## Action item
Reproduce, exactly and in full, the lines from the one with "The micropyle projection" through the one with "Frame 27, 00:30" in the data below; drop pictures.

*** Data supplied ***

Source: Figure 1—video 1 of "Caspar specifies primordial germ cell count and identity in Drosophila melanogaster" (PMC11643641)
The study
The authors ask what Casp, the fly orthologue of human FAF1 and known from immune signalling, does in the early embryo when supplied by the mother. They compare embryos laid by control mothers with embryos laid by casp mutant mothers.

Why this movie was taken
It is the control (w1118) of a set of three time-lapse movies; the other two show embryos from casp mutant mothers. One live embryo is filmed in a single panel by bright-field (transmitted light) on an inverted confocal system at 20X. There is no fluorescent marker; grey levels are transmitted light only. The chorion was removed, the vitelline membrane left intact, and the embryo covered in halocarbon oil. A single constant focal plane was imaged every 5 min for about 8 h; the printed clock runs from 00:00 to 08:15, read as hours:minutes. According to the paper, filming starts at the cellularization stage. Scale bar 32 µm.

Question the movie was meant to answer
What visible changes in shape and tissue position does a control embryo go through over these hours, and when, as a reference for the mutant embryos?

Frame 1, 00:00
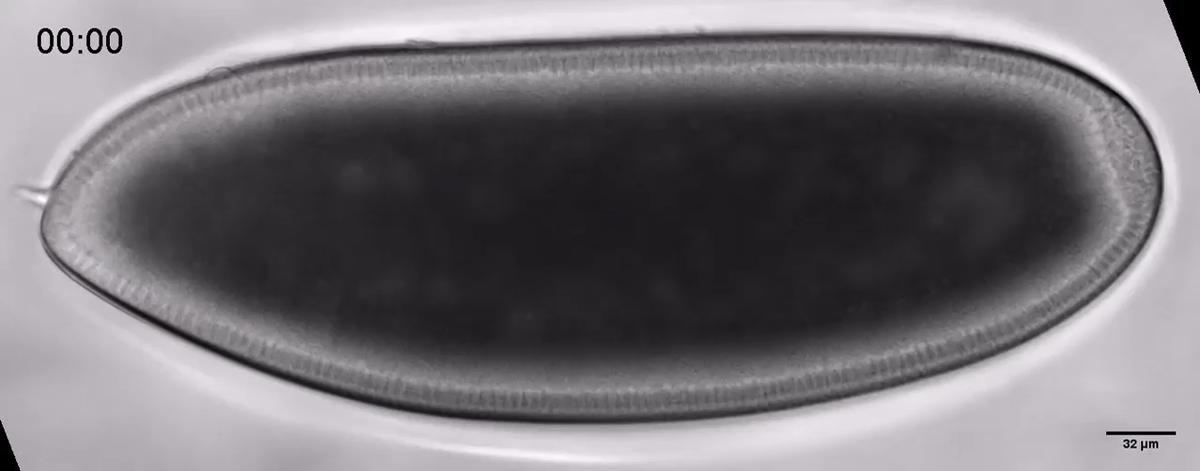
The fly embryo is turning from a syncytium into an epithelium. After thirteen rounds of nuclear division without cytokinesis, about 6,000 nuclei are known to lie beneath the surface. Plasma membrane then grows inward between them, fed by vesicle traffic, with actomyosin at the furrow tips eventually closing the cell bases. Here the peripheral layer is already a regular palisade of tall, narrow units reaching about 15 µm below the outer surface, probably the elongating nuclei with cytoplasm between them. A faint, thin line crosses the palisade at about 8–9 µm, probably the front of the furrows. They would then reach only partway along the nuclei, so cellularization is in an early phase and the cell bases are still open. Clear, yolk-poor cytoplasm lies beneath this layer, and light-scattering yolk makes the core opaque.

The micropyle projection marks the anterior pole. At the opposite end, a granular cap between the vitelline membrane and the blastoderm is probably the pole cells, the germline precursors, which form before the somatic cells. The flatter side is probably dorsal and the more convex side ventral. No furrow or fold interrupts the sheet, so gastrulation has not visibly begun.

Maternal products drive much of this stage while the zygotic genome takes over. This control embryo has normal maternal Casp, and its sequence and timing of tissue movements will be the reference for embryos from casp mutant mothers.

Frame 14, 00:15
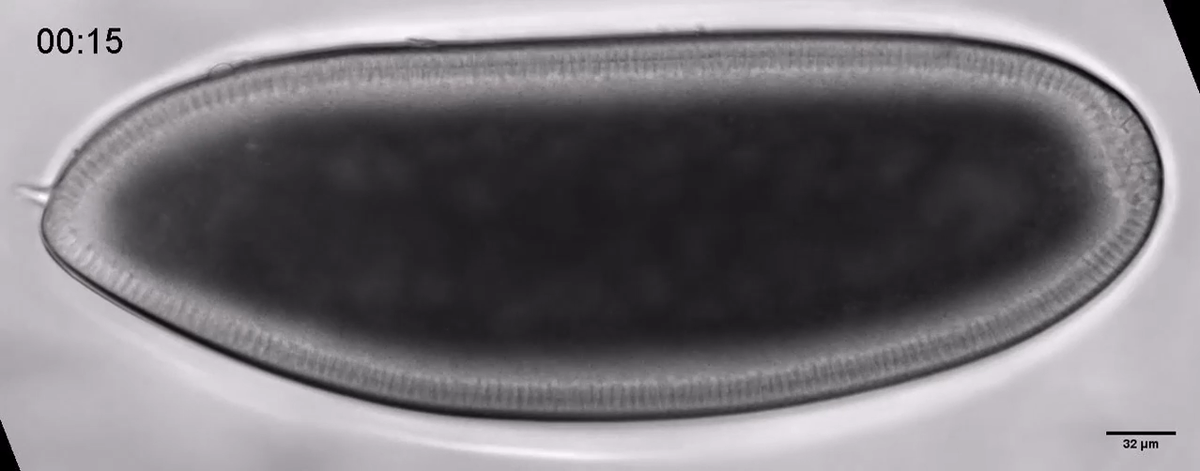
The blastoderm furrows are advancing slowly while the nuclei beneath the surface still lengthen. The fine line inside the palisade sharpens and sinks from about 8–9 to 11 µm below the outer surface, only about 0.2 µm/min, and the palisade's inner edge deepens from about 15 to 17 µm. The line is probably the furrow front, where lateral membranes pass the elongated nuclei, with vesicle traffic supplying membrane. It still lies well short of the nuclear bases, so the cells remain open to the yolk. This pace fits the slow first phase of cellularization; in other studies a faster phase follows, which depends on zygotic transcription at the earlier cycles where this was tested [PMC5786337].

At the posterior pole, the probable pole cells still sit outside the somatic layer. The yolk margin beneath them changes from a nearly flat face to a rounder one, perhaps because cytoplasm and yolk are being redistributed as the layer grows.

No ventral, cephalic or posterior fold has appeared, so the control embryo has not visibly begun gastrulation by 00:15.

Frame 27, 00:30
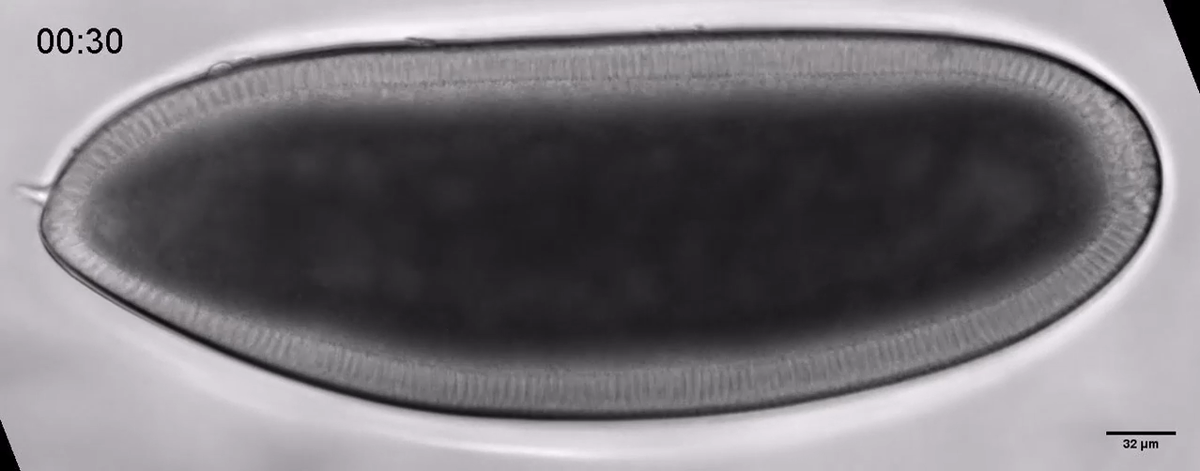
The blastoderm cells are lengthening faster as cellularization passes from its slow to its fast phase. On the dorsal side, the furrow front moves inward from about 11 to 19 µm below the surface, speeding up from roughly 0.3 to 0.7 µm/min, and lateral cell boundaries run almost all the way down to it. By 00:30 it passes the former inner edge of the palisade, so the furrows have probably cleared the nuclear bases. In other studies the fast phase reaches more than twice the peak rate of the slow one [PMC5786337]. Actomyosin is known to gather at the membrane tips there, though the line itself reports only their position.

The deepening cells take in the clear cytoplasm beneath them. Little remains on the ventral side, while a granular strip persists dorsally below the front. At the anterior pole the yolk advances by about 8 µm toward the cell layer, probably filling space as cytoplasm is redistributed and incorporated into cells.

The dorsal front still lies above clear cytoplasm, so basal closure is not expected yet. The probable pole cells remain at the posterior, and no fold marks gastrulation.

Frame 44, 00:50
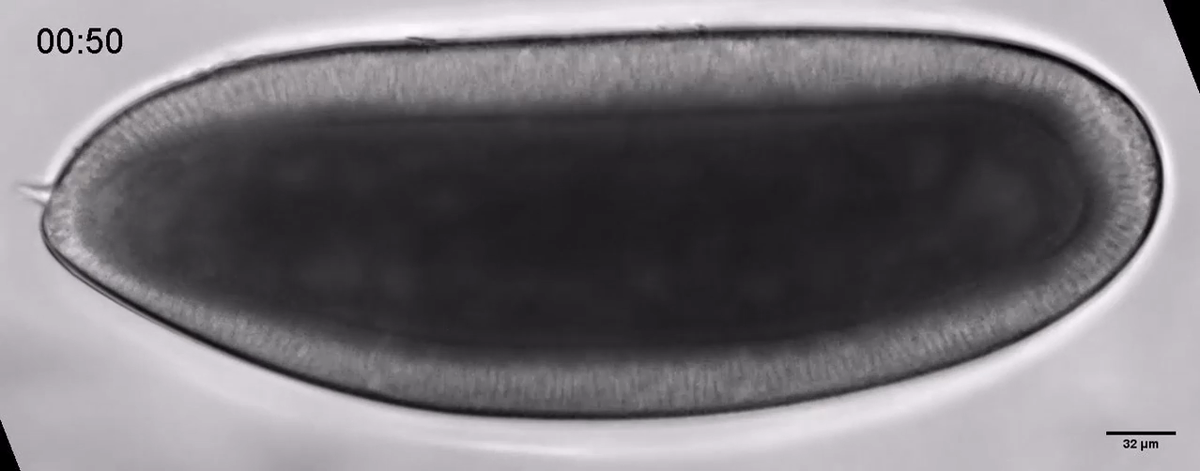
The somatic cells pass through fast cellularization and come close to finishing it. On the dorsal side, the furrow front reaches the yolk margin by about 00:40 and continues into the yolk's outer rim, ending about 36 µm below the surface. It therefore nearly doubles its depth in 20 min, at roughly 0.9 µm/min. The ventral front runs slightly ahead at 00:35 but slows sooner, reaching only about 33 µm, so the cells differ in height around the circumference.

By 00:45 a smooth line inside the yolk runs along both flanks and around the posterior. It is continuous with the advancing front, so it is probably the boundary between the cell bases and the yolk sac. The dark band outside it suggests that the cells have enclosed some yolk-rich or lipid-rich cytoplasm. Actomyosin rings are known to close the bases at about this point, but closure itself is not resolved here.

The neat palisade then becomes grainy and less regular, especially mid-dorsally. Nuclei may be leaving their shared level, or lipid droplets may be redistributing, as early gastrulation approaches. At the posterior pole, columnar somatic cells become distinct beneath the probable pole cells. No distinct fold is visible, and any movement of the pole cells remains uncertain.

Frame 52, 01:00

*** End of Data supplied ***

## Exercise solution
The micropyle projection marks the anterior pole. At the opposite end, a granular cap between the vitelline membrane and the blastoderm is probably the pole cells, the germline precursors, which form before the somatic cells. The flatter side is probably dorsal and the more convex side ventral. No furrow or fold interrupts the sheet, so gastrulation has not visibly begun.

Maternal products drive much of this stage while the zygotic genome takes over. This control embryo has normal maternal Casp, and its sequence and timing of tissue movements will be the reference for embryos from casp mutant mothers.

Frame 14, 00:15
The blastoderm furrows are advancing slowly while the nuclei beneath the surface still lengthen. The fine line inside the palisade sharpens and sinks from about 8–9 to 11 µm below the outer surface, only about 0.2 µm/min, and the palisade's inner edge deepens from about 15 to 17 µm. The line is probably the furrow front, where lateral membranes pass the elongated nuclei, with vesicle traffic supplying membrane. It still lies well short of the nuclear bases, so the cells remain open to the yolk. This pace fits the slow first phase of cellularization; in other studies a faster phase follows, which depends on zygotic transcription at the earlier cycles where this was tested [PMC5786337].

At the posterior pole, the probable pole cells still sit outside the somatic layer. The yolk margin beneath them changes from a nearly flat face to a rounder one, perhaps because cytoplasm and yolk are being redistributed as the layer grows.

No ventral, cephalic or posterior fold has appeared, so the control embryo has not visibly begun gastrulation by 00:15.

Frame 27, 00:30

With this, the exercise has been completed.